Michael DuBose, Managing Director bei Kroll, warnt alle Anwender davor, Probleme bei der Datensicherheit unter den Tisch zu kehren. Aus Angst vor einem schlechten Leumund und haftungsrechtlichen Konsequenzen werde häufig versucht, bei der Aufklärung von Datenverlusten zu bremsen. DuBose berichtet aus der Praxis, dass ergebnisoffene und großflächige Untersuchungen auch lohnend sein können.
So habe ein Kroll-Kunde nach einem Hacker-Angriff angenommen, dass über drei Monate 250.000 Kreditkartennummern samt PINs von Cyber-Kriminellen hätten gelesen werden können. Eine genauere Untersuchung habe gezeigt, dass nur ein Kreditkarten-Typs bloß gelegen habe, und das nur 21 Tage lang. Betroffen waren laut DuBose tatsächlich weniger als 30.000 Kreditkartennummern. Der Schaden sei somit um 1,3 Millionen US-Dollar geringer ausgefallen als ursprünglich angenommen.
Zentraler Ansatzpunkt zur Verbesserung der Cyber-Sicherheit sei eine umfassende Risiko-Überprüfung, die Penetration Testing und eine gründliche Kontrolle der Sicherheitsprotokolle beinhalten sollte, so DuBose. Mit Hilfe von Network Mapping lasse sich feststellen, wie es um die Netzwerk-Konnektivität bestellt sei und wo die wertvollen digitalen Daten im Unternehmen lagern. Überraschend häufig fehle zu derartigen Fragen das institutionelle Wissen in den Firmen.
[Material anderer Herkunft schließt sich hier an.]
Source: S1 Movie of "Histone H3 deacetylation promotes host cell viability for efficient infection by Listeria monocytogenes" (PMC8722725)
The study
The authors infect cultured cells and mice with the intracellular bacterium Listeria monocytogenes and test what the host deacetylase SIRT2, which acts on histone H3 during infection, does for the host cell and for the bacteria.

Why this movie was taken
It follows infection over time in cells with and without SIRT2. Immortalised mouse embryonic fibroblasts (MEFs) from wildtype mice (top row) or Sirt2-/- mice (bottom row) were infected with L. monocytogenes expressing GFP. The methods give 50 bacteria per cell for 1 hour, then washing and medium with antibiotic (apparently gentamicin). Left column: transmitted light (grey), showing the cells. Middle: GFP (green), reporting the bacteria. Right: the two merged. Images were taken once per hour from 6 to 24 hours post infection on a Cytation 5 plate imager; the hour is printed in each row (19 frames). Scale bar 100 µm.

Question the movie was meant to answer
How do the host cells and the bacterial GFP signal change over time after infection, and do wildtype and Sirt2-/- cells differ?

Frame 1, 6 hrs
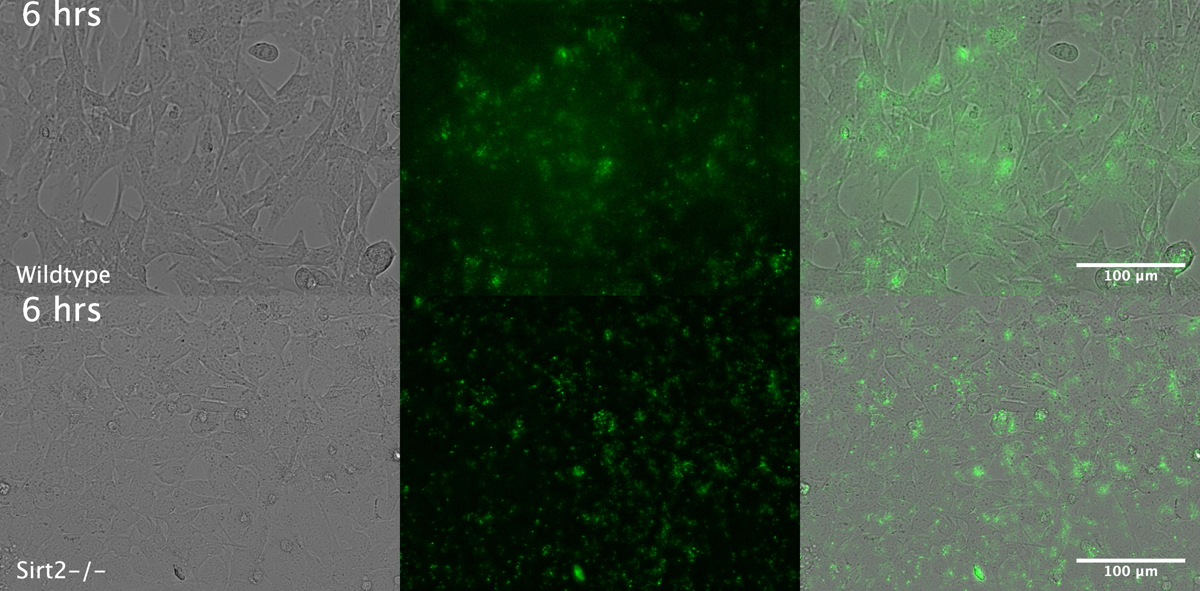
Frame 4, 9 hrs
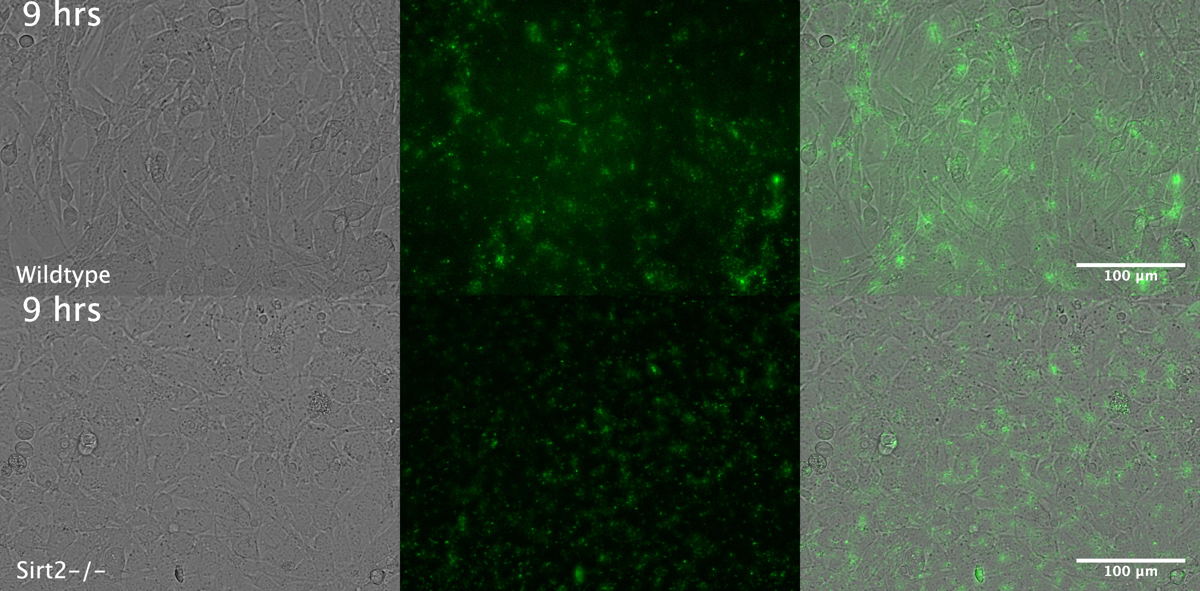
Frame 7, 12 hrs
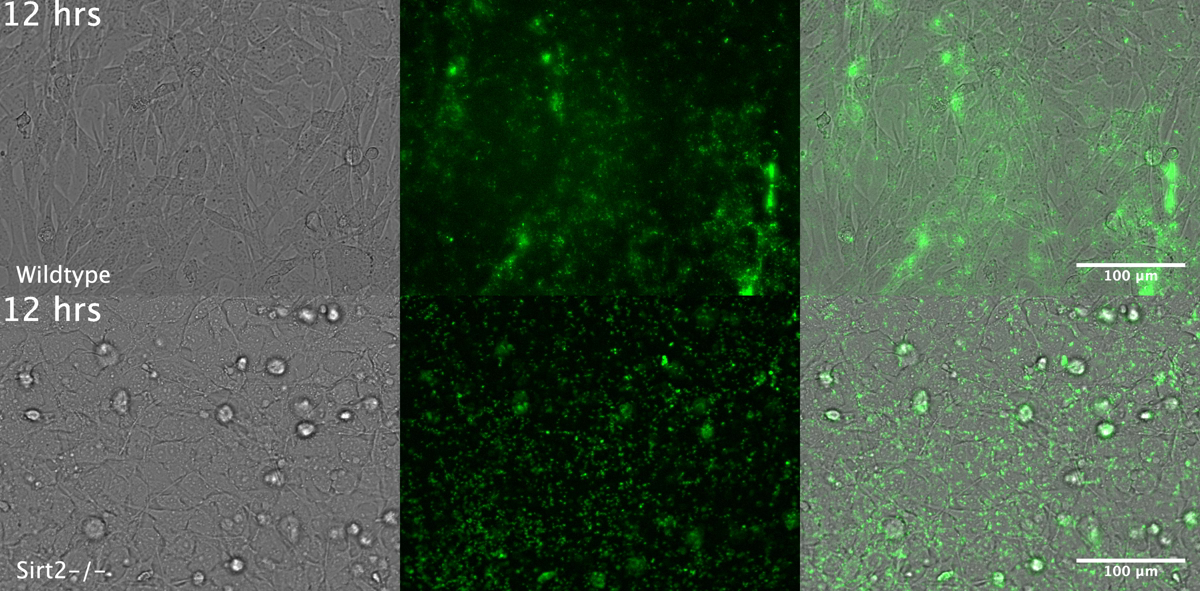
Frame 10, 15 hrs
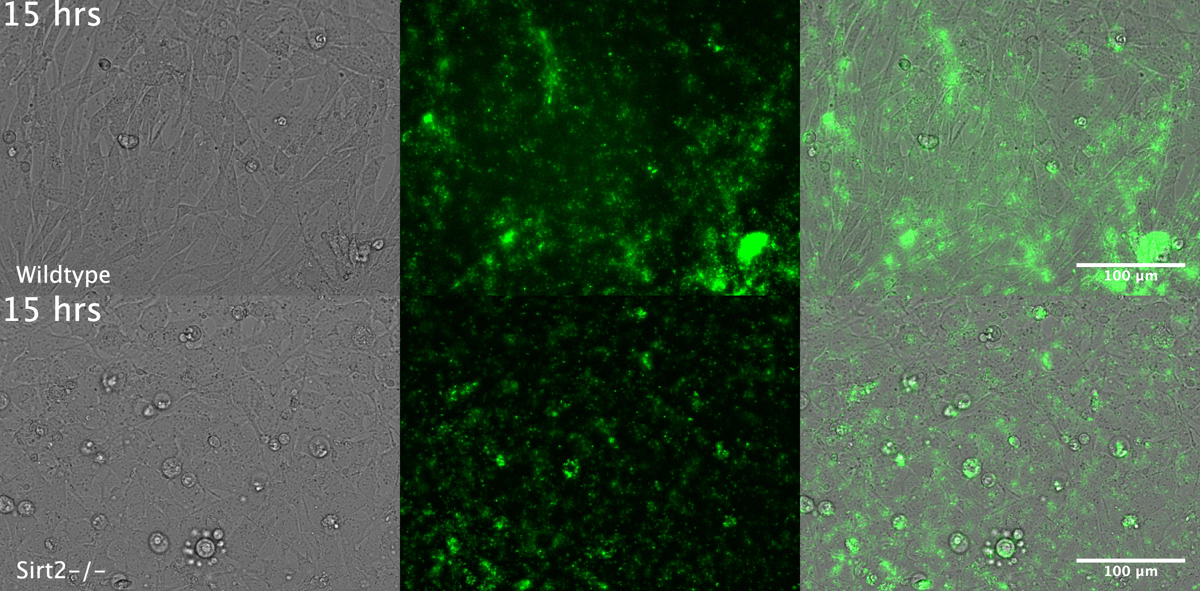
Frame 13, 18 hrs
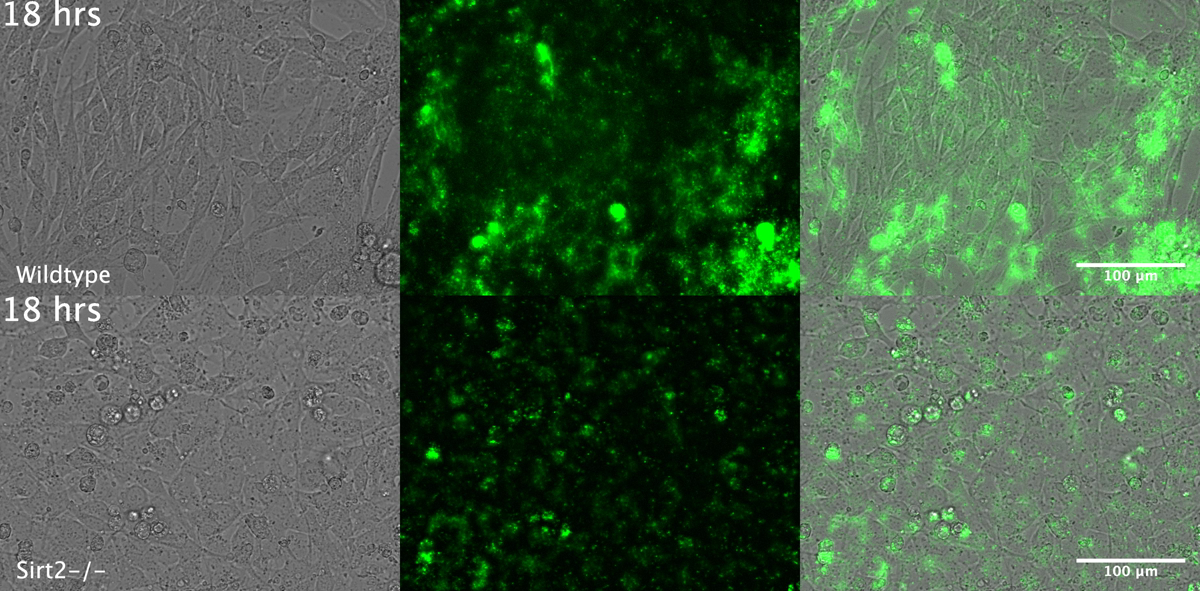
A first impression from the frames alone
Sirt2-/- cells start well seeded and stay evenly speckled, pointing to a block after association or entry. Seen: Sirt2-/- cells have many discrete puncta and clusters at 6 hours, and dense puncta across the field when focus sharpens at 12 hours, yet no wildtype-sized focus by 24. Inference: too few starting bacteria is unlikely to explain the difference; failure of vacuole escape, replication, spread or host retention fits better. GFP cannot separate internal from surface-bound bacteria, or live from recently killed ones.

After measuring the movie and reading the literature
Cells lacking SIRT2 start equally infected, then lag
In one filmed field per genotype, mouse cells without SIRT2 begin with about as many visible bacteria as normal cells but never build large bacterial patches; the source paper already reports the equal start and later shortfall, and blames host cell death.

What the movie cannot show comes first: it has one field per genotype, no stain for internal bacteria, vacuoles, spread or death, and hourly frames in which single cells cannot be followed. Cause is therefore inferred.

The reader saw Sirt2-/- fibroblasts start well supplied with bacteria yet build no large foci, and inferred a block after association or entry. The start is real. At 8 h, in comparable focus, there are 203 puncta in wildtype and 181 in Sirt2-/-; at 6 h, with sharpness matched, 119 and 137, and equal bright area once haze is removed (1038 um2 each). The dense 12 h speckling is one frame at another focal plane. In 19 of 19 frames Sirt2-/- has no focus near the final wildtype size; at 24 h the largest patch is about 900 um2 against 23,000, and the gap survives background subtraction. "Evenly speckled" fails late: patchiness doubles from 10 to 24 h. Most of the gap comes from wildtype foci near the field edges; in the interior, signal rises 2.0-fold and 1.7-fold. A second Sirt2-/- field, in S1D, has a focus-like cluster at 12 h.

The paper already answers the seeding question. Colony counts do not differ at 2.5 or 6 h and are lower only at 24 h (S1C); GFP curves overlap to about 13 h (Fig 1D). HeLa cells with SIRT2 inhibited or silenced end with fewer bacteria from a similar start. The authors propose that heavily infected Sirt2-/- cells die. "After entry" is thus right, and vacuole escape or early replication is unlikely.

Host death remains the best explanation, at about 60%. For it: rounded cells appear around 11-12 h, GFP gathers on them, viability falls to about 70%, and DNA damage is raised by 6 h (S2C). Against it: bright area already rises in wildtype and falls in Sirt2-/- from 6 to 10 h, before rounding; bacteria per cell also fall in inhibitor-treated HeLa (S8); a 30% viability loss is smaller than the colony deficit; this field does not lose GFP after 20 h; and GFP enrichment on high-contrast areas occurs in wildtype too.

What is left is a lead: reduced spread or focus growth before death. It rests on one field each, and the replicated GFP curve shows no early gap. Focus size before 12 h in many fields, or with death inhibited, would settle it. The reported finding itself restates the source paper.

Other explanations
1. Too few bacteria enter: about 3%. Against: equal 2.5 h CFU (S1C MEF; S1B AGK2 HeLa; S7D siRNA HeLa, largely) and similar movie seeding.
2. Block of vacuole escape or early replication: about 5%. Against: CFU not different at 6 h and several-fold up from 2.5 h (S1C); AGK2 HeLa about 6-fold vs 7-fold (Fig 5B). For: nothing direct. No vacuole stain seen.
3. Reduced cell-to-cell spread or late growth before or apart from death: about 22%. For: focus area diverges by 10 h, before visible rounding; CFU per cell lower (S8); impaired spread lowers bacteria per focus elsewhere (PMC11838505). Against: Fig 1D shows no early gap in four experiments; S1D KO field has a cluster at 12 h.
4. Field choice and focus make the focus contrast: about 8%. For: one field each; interior growth 2.0x vs 1.7x. Against: Fig 1D and S1C show the late deficit in replicates.
5. Puncta are mostly surface-bound or dead: about 2%. Against: CFU after gentamicin.

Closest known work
Nearest: PMC8722725 (source, opened): same cells and movie, same equal start and late deficit, explained by host death. Left over: focus size over time, in one field.
PMC11838505 (passages opened): Listeria foci; less spread means fewer bacteria per focus; no SIRT2.
PMC5874734 (passages opened): review, host death removes the Listeria niche.
PMC11782612 (passages opened): executioner caspases limit Listeria in HeLa without overt death at low MOI; no SIRT2.
PMC5581327 (passages opened): SIRT2-/- macrophages engulf more bacteria; other bacteria and cells.
PMC7398663 (not opened; abstract): SIRT2 inhibition restricts M. tuberculosis.
PMC6363384 (not opened; abstract): heterogeneous Listeria foci.

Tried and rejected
Raw puncta as proof of more bacteria in KO at 6 h: rejected, mostly focus and haze. The 12 h burst as growth: rejected, focal plane. Punctum persistence as a sign of static or dead bacteria: uninformative, both genotypes lose correlation within 1-4 h; peaks between mismatched rows were 0.09-0.13 while adjacent late WT frames reached 0.63. KO transmitted registration fails at several steps between 11 and 17 h. GFP on high-contrast areas as a death marker: weakened, present in WT and at 6 h. Death as sole cause: weakened by early divergence of bright area.

Cyber-Sicherheit müsse in jedem Unternehmen als Priorität behandelt werden – mit Verantwortlichkeit und Kontrolle auf Vorstandsebene und einer wohlüberlegten Ressourcen-Allokation. „Darüber hinaus müssen die Firmen begreifen, dass Compliance mit branchenspezifischen Vorgaben alleine nicht ausreicht, um adäquate Sicherheit für Daten und Netzwerk zu gewährleisten", so DuBose.